Kenya delays IMF-backed carbon tax over Gen-Z protests
The Kenyan government has delayed the implementation of a carbon tax backed by the International Monetary Fund (IMF) over protests by the youth against increased taxation.
One of the targets that the IMF had set for its seventh review of its multi-billion-shilling loan deal with Kenya was for the National Treasury to introduce, with the approval of Parliament, a carbon tax on fuel as part of climate change mitigation goals.

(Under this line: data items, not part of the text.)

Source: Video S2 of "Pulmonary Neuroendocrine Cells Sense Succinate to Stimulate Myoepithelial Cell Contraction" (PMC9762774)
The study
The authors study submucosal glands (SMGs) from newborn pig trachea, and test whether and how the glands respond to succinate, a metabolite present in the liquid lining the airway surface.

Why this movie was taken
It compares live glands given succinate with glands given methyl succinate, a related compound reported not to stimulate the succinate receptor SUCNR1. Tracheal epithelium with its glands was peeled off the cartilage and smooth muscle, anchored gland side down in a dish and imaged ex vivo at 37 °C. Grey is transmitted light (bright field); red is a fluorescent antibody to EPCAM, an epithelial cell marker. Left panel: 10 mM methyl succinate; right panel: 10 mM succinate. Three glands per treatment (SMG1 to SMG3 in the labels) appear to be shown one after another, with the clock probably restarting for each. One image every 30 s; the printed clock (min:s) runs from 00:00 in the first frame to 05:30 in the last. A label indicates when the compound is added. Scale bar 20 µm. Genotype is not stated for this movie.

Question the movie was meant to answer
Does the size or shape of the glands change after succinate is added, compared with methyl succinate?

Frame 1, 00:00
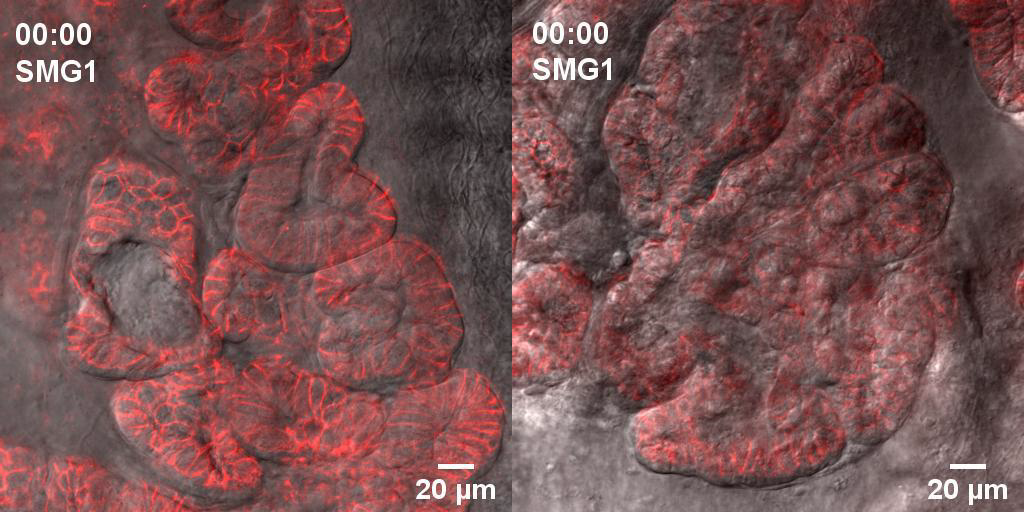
The gland is a branched secretory tree severed from its outside nerves, and here it sits at baseline, since no addition label is shown yet. Local neurons may survive: sheep tracheal mucosa freed of muscle and cartilage keeps part of its nerve plexus (PMC4510617). The rounded lobules are the blind ends of tubules and acini, where a single layer of epithelial cells surrounds a narrow lumen. EPCAM marks the borders between these cells: in the methyl succinate gland they radiate like spokes where the wall is cut lengthwise and form a honeycomb where cells are seen end-on. One lobule there surrounds a wide unlabelled space, possibly a dilated lumen. The succinate gland has patchier EPCAM, clearest as short stripes along its lowest lobule, probably from uneven antibody access or focal depth; its smooth outer edges appear intact.

In airway glands generally, serous and mucous cells release fluid, antimicrobial proteins and mucins into ducts leading to the airway surface. Nerve-released acetylcholine raises calcium, driving secretion and probably contraction of the myoepithelial cells, which wrap the acini in newborn pig glands (PMC8794846); this label does not identify them.

The experiment asks whether succinate, probably through SUCNR1, can change the gland's shape directly. Squeezing by myoepithelium, emptying of lumens or loss of cell water could each shrink lobules. Methyl succinate controls for adding a similar compound, and the starting outlines provide the reference.

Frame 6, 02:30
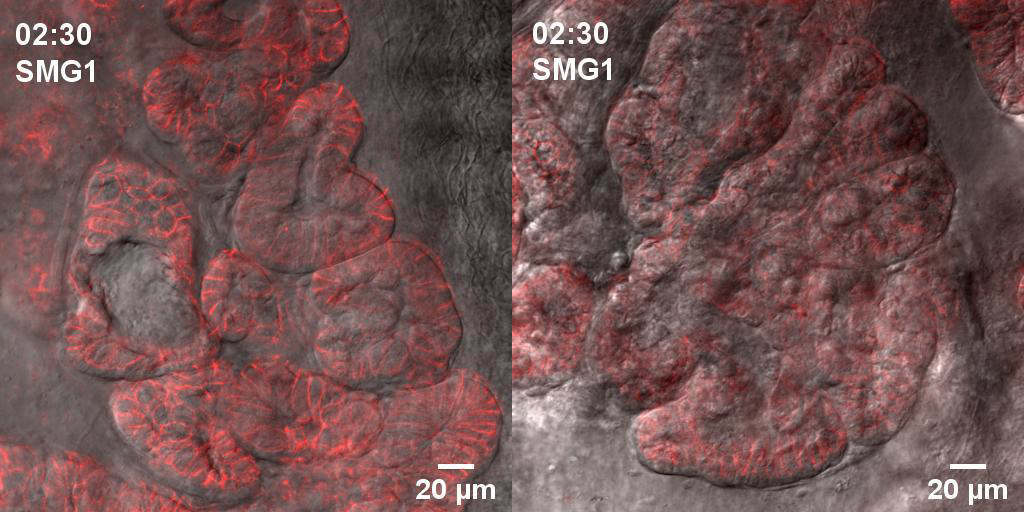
Both glands are still at rest: no addition label has appeared, and over these two and a half minutes neither changes size or shape. The outline area of each stays constant to within about 0.5%. In the methyl succinate gland, the lobules shift together by only a few micrometres at most, as expected from slight movement of the tissue or of focus. The wide space neither fills nor empties, and its epithelial wall keeps its thickness. The succinate gland keeps its outer contour and the clefts between its lobules.

Without central nerve input, then, the myoepithelium produces no visible squeezing, and any basal secretion is too slow, or too well balanced by fluid entry, to change the outlines. Surviving local neurons, if any, are not driving visible contraction either. Warming and handling are not collapsing the glands, so a later rapid shape change would be easier to link to an added compound. EPCAM dims somewhat in both glands while the cell borders keep their pattern, probably bleaching or slight defocus rather than loss of the protein.

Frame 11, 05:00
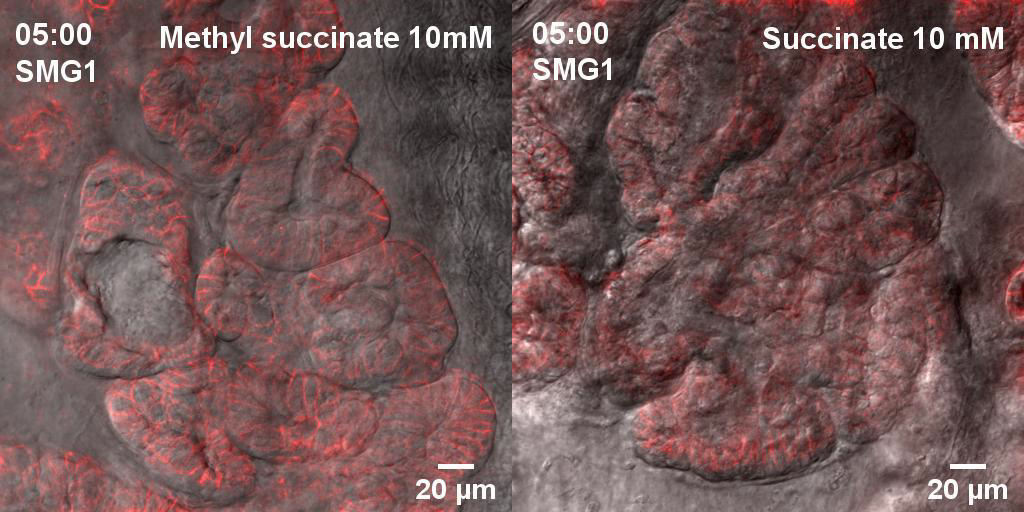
The succinate gland compacts after addition, while the methyl succinate gland keeps its size. With both compounds labelled from 03:00, nothing changes at 03:30, but at 04:00 the succinate gland is already drawing in, and by 05:00 its cross-section is about 5% smaller than before addition. The right-hand lobules have moved inward by roughly 7 to 8 µm and the lowest lobule shortens. The opposite margin moves only about 2 to 3 µm, its lower part leftward with neighbouring tissue, so drift of the whole field does not explain the narrowing. Individual lobules shrink too, by about 7 to 9%, rather than only crowding together. Connective tissue beside the right-hand lobules moves inward with them, probably pulled by the gland, although a pull from outside is not excluded.

The methyl succinate lobules shift together by about 3 µm with less than 1% change in area, and the wide space stays open. Adding a similar compound at the same concentration therefore does not reproduce the change.

Myoepithelial squeezing and secretory fluid loss could both contribute, probably downstream of SUCNR1; no lumen can be followed emptying here. EPCAM stops fading in the succinate gland while it keeps bleaching in the control, compatible with labelled cells packing closer or with a shift of focus.

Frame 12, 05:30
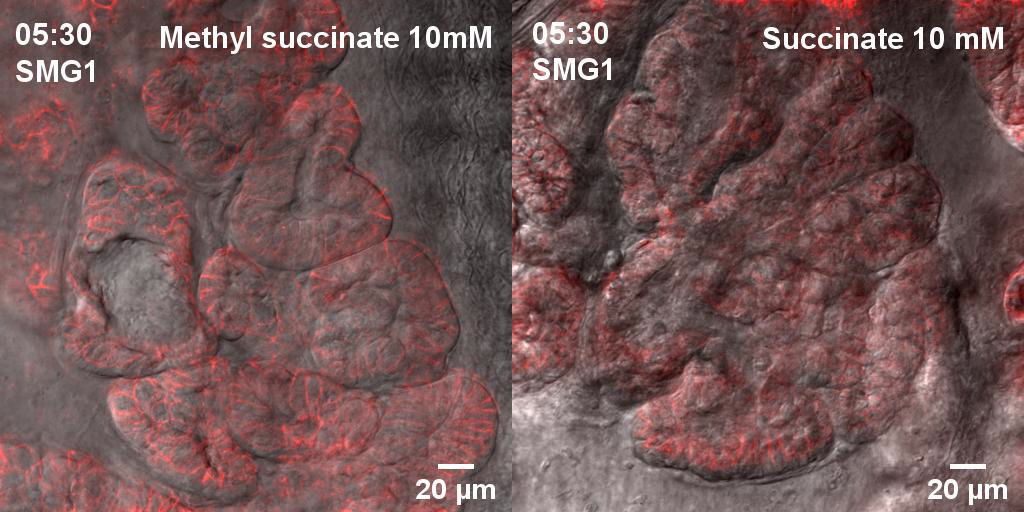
The succinate gland is still compacting two and a half minutes after addition. Its cross-section falls a little further, to between 6 and 7% below baseline, and the right-hand lobules sit about 1 to 2 µm further inward. The upper part of the opposite margin now moves inward by a similar small amount. A single step of this size is close to frame-to-frame movement and counts mainly because it continues an earlier, steady trend. The lobules do not spring back, so the response is not a brief twitch. Sustained myoepithelial tension or continuing loss of fluid from cells or lumens would both fit, and a steady pull from surrounding tissue remains possible.

The methyl succinate gland moves as one piece by about 1 to 2 µm: the lobules, the wide space and nearby EPCAM-marked cells outside them shift together. The wall around the space keeps its thickness and the cell borders keep their pattern, so this is tissue drift rather than contraction or emptying. In this first pair, only the succinate gland changes shape, and modestly; the remaining glands must show whether that repeats.

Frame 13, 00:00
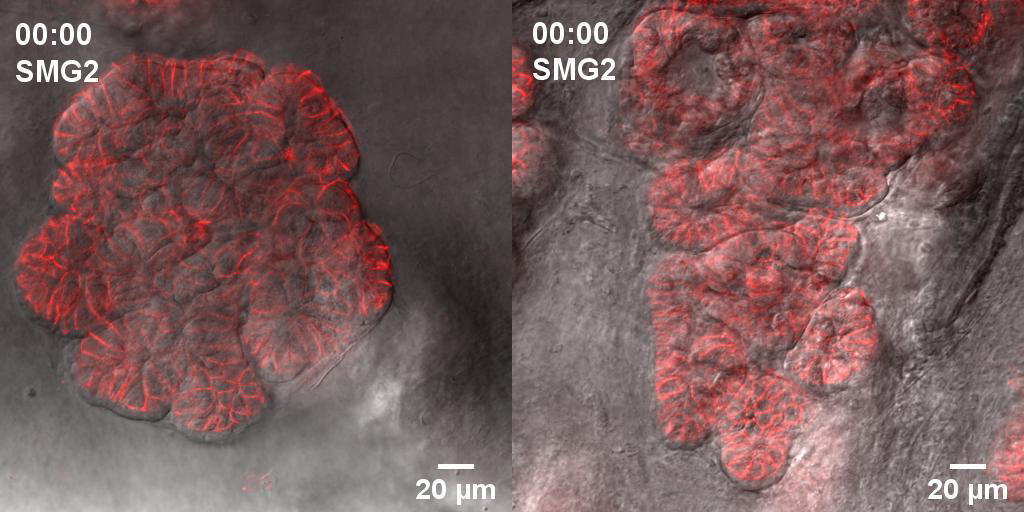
The second pair of glands is at rest: the clock has restarted with no compound labelled, so the differences from the last frame are between glands, not responses. The methyl succinate gland is a compact cluster of lobules about 200 µm across, its whole margin in view. EPCAM outlines tall cells radiating inward at its edge and a honeycomb where cells are seen end-on.

The succinate gland is a branching chain of lobules continuing out of view, so its lower blind ends offer the clearest test. In one of these, cells converge on a small dark centre, probably a narrow lumen; an upper lobule surrounds a wider unlabelled space, possibly a dilated one. A neighbouring side lobule stands partly free, so its shrinkage could be told apart from drift of the whole gland. EPCAM borders are clearer than in the first succinate gland, so narrowing of cells or closing of lumens should be easier to detect.

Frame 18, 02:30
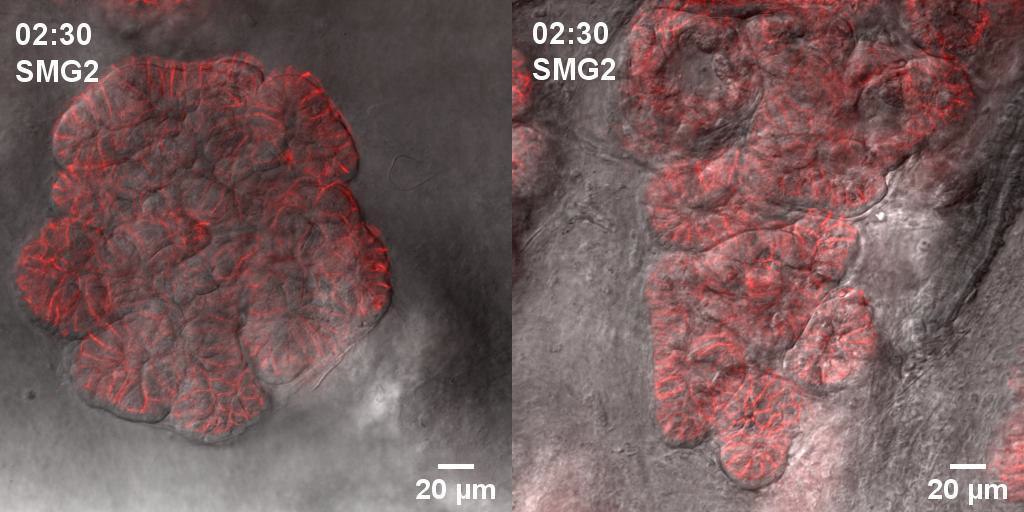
Both glands in this second pair stay at rest: no compound has been labelled yet, and over two and a half minutes neither margin moves beyond the small jitter between frames. In the succinate gland, the wide unlabelled space in the upper lobule stays open and the cells in the lower blind end still converge on the same small dark centre. The partly free side lobule keeps its size and its distance from the main chain, so there is no sign of spontaneous squeezing or lumen emptying before stimulation.

The methyl succinate cluster also keeps its full outline and the clefts between its lobules. EPCAM dims gradually in both glands while the borders stay largely in place, again more consistent with bleaching or a slight focus change than with cells rearranging. This second stable baseline supports the earlier reading that glands severed from their central nerves hold their shape at rest, so any compaction after addition would be easier to attribute to the compound.

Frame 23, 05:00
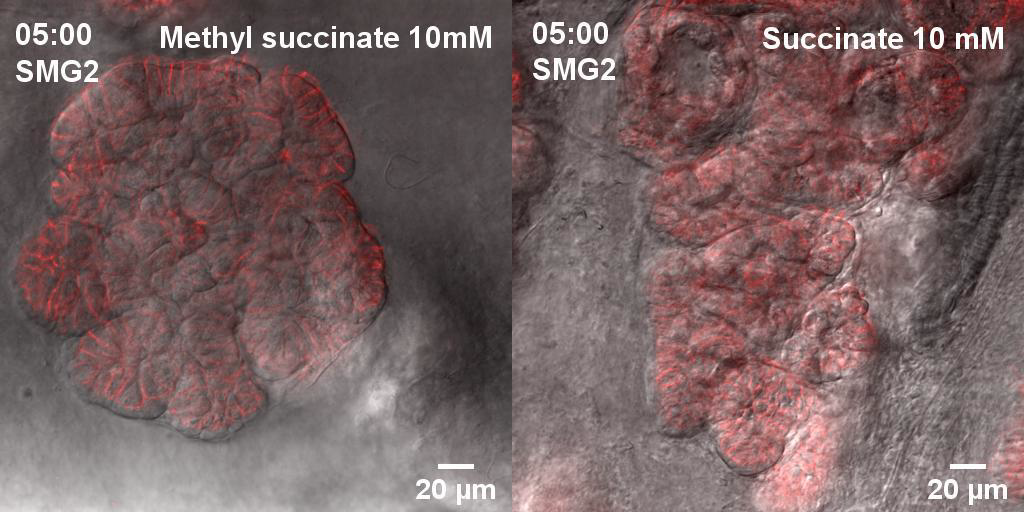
The succinate gland responds again, this time with its lobules drawing in and one surface buckling. After both compounds are labelled at 03:00, no change is visible at 03:30; movement is clear by 04:00. By 05:00 the lowest blind end has retracted toward the gland body by about 8 µm, roughly 6 µm of it relative to the upper lobules, and its neighbour draws up by 5 to 6 µm. The partly free side lobule is also carried toward the gland body, by about 5 to 6 µm, and its cross-section shrinks by nearly a tenth. Its margin, slightly lobed at the start, becomes deeply scalloped, with rounded cells bulging between indentations. The whole gland's cross-section falls by about 4%.

Such scalloping fits myoepithelial processes tightening over the epithelium, as in other glands where these cells form a contractile basket. Uneven cell water loss could also buckle it. Deeper lobules come into focus nearby, so a depth shift probably exaggerates the relief. The wide space in the upper lobule stays open and almost unchanged, so visible emptying of that lumen is not part of the response.

The methyl succinate cluster keeps its clefts and smooth contour; it shifts as a unit by about 2 µm and its area changes by less than 2%. The succinate response therefore repeats, modestly and unevenly, in a second gland.

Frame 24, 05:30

The IMF has revealed that the introduction of the tax was postponed by the President William Ruto administration due to strong public opposition from the public, particularly young Kenyans referred to as Generation Z (Gen-Z).
The youth-led protests shook the country in June and July, forcing President Ruto to withdraw the highly unpopular Finance Bill, 2024 which had proposed far-reaching tax measures seeking to collected an additional Ksh344.3 billion in tax revenue.
According to the IMF, the Kenyan government has said that it is exploring the feasibility of introducing the tax amid public resistance against additional taxes and that the process needs critical engagement with stakeholders.
The carbon mitigations measures are some of the conditions that Kenya agreed to in order to receive additional funding from the IMF through its Resilience and Sustainability Fund (RSF).
The RSF arrangement, which was approved by the IMF in July 2023, aims to reinforce Kenya’s strong efforts to address climate-related challenges and catalyze further private climate finance.
For the RSF arrangement, the IMF has committed to loan Kenya $541.3 million (Ksh69.8 billion), out of which it has so far disbursed $180.4 million (Ksh23.2 billion).
The introduction of a carbon tax on fuel will be met by further public anger, and would come at a time when fuel is already one of the most heavily taxed products in the country.
There are currently nine taxes that are charged on fuel, making the product the costliest in the region.
Over the last one year alone, the government has doubled Value Added Tax (VAT) on fuel to 16% from 8%, tripled the petroleum regulatory levy to Ksh0.75 per liter from Ksh0.25 and increased the Road Maintenance Levy to Ksh25 per liter from Ksh18.